START Dataset entries
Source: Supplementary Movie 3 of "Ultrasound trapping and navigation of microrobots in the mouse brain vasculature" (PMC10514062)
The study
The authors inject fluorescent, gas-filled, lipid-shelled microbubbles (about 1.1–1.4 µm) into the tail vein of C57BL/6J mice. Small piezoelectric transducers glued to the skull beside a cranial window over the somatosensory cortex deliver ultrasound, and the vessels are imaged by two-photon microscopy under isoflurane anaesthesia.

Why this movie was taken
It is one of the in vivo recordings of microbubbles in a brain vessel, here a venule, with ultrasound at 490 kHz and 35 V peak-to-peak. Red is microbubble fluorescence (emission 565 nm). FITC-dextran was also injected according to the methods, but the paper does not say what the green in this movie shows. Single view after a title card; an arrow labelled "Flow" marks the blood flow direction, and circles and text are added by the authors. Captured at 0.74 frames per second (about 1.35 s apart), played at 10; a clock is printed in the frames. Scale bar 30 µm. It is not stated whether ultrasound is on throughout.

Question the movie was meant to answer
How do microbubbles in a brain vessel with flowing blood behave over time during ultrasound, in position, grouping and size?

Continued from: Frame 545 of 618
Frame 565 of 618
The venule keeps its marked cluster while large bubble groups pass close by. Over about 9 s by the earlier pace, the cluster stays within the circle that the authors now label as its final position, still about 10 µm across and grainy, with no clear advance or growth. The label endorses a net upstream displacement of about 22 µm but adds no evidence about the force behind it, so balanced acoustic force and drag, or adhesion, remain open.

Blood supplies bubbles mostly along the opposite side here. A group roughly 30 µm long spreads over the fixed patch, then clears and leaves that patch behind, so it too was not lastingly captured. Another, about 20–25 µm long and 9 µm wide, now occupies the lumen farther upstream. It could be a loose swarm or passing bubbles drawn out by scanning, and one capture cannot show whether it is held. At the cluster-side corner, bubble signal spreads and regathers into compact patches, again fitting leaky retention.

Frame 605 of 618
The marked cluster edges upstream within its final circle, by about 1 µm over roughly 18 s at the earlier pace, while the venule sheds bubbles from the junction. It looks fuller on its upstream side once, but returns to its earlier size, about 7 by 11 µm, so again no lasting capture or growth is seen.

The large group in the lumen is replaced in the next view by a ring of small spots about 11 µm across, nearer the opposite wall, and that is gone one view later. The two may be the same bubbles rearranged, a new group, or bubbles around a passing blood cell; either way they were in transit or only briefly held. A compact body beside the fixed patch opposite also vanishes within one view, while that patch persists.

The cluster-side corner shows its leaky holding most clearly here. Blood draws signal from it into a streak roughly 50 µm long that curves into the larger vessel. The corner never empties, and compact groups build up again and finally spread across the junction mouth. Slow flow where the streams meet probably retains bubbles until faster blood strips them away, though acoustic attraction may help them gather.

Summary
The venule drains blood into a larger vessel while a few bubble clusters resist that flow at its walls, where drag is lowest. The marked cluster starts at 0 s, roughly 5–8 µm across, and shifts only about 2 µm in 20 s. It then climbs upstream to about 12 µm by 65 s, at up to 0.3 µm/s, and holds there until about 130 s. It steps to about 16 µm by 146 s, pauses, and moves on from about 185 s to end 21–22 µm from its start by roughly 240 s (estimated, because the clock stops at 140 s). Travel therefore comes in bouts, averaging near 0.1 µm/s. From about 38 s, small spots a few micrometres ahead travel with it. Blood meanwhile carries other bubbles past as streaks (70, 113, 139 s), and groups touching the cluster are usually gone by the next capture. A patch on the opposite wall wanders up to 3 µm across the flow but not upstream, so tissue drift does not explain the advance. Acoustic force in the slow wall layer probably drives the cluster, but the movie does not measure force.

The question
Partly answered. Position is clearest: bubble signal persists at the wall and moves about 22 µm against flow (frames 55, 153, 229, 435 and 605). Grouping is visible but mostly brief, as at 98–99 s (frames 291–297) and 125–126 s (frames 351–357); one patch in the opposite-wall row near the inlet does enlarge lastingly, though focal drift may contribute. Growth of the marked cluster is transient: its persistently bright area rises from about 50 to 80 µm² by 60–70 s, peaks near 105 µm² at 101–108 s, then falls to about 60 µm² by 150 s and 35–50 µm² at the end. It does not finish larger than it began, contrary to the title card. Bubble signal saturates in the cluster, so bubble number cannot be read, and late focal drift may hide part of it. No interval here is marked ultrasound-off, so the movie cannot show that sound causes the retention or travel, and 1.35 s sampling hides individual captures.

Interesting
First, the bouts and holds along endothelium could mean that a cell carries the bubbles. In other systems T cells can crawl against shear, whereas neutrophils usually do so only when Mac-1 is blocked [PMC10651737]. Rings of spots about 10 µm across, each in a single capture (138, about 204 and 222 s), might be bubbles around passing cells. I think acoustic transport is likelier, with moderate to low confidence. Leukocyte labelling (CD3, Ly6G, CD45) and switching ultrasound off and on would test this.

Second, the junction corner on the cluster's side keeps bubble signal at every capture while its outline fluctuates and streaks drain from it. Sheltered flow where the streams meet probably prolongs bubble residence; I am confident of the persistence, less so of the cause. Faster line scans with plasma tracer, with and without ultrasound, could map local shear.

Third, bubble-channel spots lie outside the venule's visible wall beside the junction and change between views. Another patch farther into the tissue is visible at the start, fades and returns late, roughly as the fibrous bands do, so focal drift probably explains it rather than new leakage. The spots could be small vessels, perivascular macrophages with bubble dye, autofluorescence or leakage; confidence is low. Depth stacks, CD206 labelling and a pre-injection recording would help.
END Dataset entries
START Dataset entries
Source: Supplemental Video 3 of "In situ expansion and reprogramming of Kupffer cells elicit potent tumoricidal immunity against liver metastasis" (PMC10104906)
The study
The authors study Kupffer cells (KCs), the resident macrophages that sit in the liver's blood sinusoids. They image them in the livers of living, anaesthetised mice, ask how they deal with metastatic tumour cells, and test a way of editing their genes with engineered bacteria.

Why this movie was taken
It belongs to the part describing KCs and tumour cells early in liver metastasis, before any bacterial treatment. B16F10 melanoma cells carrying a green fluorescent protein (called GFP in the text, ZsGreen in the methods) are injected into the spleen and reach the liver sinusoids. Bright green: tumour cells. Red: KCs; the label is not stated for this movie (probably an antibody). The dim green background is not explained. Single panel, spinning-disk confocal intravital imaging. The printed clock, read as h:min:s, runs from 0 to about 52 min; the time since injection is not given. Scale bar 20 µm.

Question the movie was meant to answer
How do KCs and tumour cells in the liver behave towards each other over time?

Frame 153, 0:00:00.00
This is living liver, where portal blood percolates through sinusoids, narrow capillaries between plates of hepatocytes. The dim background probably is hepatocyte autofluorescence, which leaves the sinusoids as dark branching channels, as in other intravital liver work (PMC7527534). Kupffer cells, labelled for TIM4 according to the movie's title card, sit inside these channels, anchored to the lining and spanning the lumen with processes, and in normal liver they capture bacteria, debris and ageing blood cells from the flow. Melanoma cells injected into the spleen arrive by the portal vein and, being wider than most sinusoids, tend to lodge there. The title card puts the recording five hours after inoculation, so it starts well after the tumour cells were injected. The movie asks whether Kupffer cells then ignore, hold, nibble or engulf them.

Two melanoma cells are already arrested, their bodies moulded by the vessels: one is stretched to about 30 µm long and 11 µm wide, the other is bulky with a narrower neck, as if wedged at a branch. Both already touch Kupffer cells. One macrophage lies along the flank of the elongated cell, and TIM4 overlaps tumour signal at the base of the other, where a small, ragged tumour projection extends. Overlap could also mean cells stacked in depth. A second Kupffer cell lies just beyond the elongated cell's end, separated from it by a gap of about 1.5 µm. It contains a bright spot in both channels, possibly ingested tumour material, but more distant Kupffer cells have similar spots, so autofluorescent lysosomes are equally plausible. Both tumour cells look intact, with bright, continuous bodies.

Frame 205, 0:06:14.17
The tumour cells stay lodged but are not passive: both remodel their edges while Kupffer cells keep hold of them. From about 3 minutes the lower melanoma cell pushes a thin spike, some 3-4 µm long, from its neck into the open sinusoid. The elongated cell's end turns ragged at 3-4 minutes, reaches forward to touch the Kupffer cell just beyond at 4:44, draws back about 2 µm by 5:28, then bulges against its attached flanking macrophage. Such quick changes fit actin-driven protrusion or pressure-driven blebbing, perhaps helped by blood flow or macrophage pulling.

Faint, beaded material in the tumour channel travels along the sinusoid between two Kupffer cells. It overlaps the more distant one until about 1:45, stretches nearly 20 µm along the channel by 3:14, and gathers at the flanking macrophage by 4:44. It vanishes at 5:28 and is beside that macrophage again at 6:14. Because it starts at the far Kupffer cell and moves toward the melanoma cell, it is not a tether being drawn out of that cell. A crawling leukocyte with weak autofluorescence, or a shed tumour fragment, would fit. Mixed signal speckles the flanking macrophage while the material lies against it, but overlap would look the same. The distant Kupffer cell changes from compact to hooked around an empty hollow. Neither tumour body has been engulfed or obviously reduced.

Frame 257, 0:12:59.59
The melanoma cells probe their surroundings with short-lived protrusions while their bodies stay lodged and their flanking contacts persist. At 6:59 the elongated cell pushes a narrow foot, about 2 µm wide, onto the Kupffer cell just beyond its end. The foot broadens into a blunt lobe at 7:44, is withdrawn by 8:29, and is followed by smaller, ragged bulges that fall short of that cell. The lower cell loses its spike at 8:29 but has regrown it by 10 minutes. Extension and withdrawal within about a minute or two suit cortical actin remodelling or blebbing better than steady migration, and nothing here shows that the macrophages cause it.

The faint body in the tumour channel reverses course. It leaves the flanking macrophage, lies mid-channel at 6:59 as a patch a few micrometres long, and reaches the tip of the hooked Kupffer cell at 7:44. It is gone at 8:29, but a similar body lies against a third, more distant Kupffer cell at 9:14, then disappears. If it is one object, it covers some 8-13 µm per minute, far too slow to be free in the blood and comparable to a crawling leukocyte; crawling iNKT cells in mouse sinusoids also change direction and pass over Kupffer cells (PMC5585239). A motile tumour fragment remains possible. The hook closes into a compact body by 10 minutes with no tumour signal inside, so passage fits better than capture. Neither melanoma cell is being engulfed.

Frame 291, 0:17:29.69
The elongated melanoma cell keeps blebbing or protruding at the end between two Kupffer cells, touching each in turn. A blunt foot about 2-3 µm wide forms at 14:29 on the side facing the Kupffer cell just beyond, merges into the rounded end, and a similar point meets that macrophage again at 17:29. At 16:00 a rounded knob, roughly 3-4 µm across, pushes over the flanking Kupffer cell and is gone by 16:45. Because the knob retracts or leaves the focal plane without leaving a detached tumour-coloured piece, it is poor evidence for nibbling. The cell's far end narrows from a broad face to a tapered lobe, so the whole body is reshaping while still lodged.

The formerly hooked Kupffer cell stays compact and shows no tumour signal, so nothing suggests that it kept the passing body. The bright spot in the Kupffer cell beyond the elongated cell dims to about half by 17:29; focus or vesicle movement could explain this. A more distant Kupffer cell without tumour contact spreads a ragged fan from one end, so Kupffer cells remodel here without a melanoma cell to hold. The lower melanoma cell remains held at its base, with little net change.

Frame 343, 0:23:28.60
END Dataset entries
**What the task requires:**
Only the lines above from the line containing "Frame 291, 0:17:29.69" through the line containing "Frame 343, 0:23:28.60" should be retyped, exactly and with both ends included.

**Exercise result:**
Frame 291, 0:17:29.69
The elongated melanoma cell keeps blebbing or protruding at the end between two Kupffer cells, touching each in turn. A blunt foot about 2-3 µm wide forms at 14:29 on the side facing the Kupffer cell just beyond, merges into the rounded end, and a similar point meets that macrophage again at 17:29. At 16:00 a rounded knob, roughly 3-4 µm across, pushes over the flanking Kupffer cell and is gone by 16:45. Because the knob retracts or leaves the focal plane without leaving a detached tumour-coloured piece, it is poor evidence for nibbling. The cell's far end narrows from a broad face to a tapered lobe, so the whole body is reshaping while still lodged.

The formerly hooked Kupffer cell stays compact and shows no tumour signal, so nothing suggests that it kept the passing body. The bright spot in the Kupffer cell beyond the elongated cell dims to about half by 17:29; focus or vesicle movement could explain this. A more distant Kupffer cell without tumour contact spreads a ragged fan from one end, so Kupffer cells remodel here without a melanoma cell to hold. The lower melanoma cell remains held at its base, with little net change.

Frame 343, 0:23:28.60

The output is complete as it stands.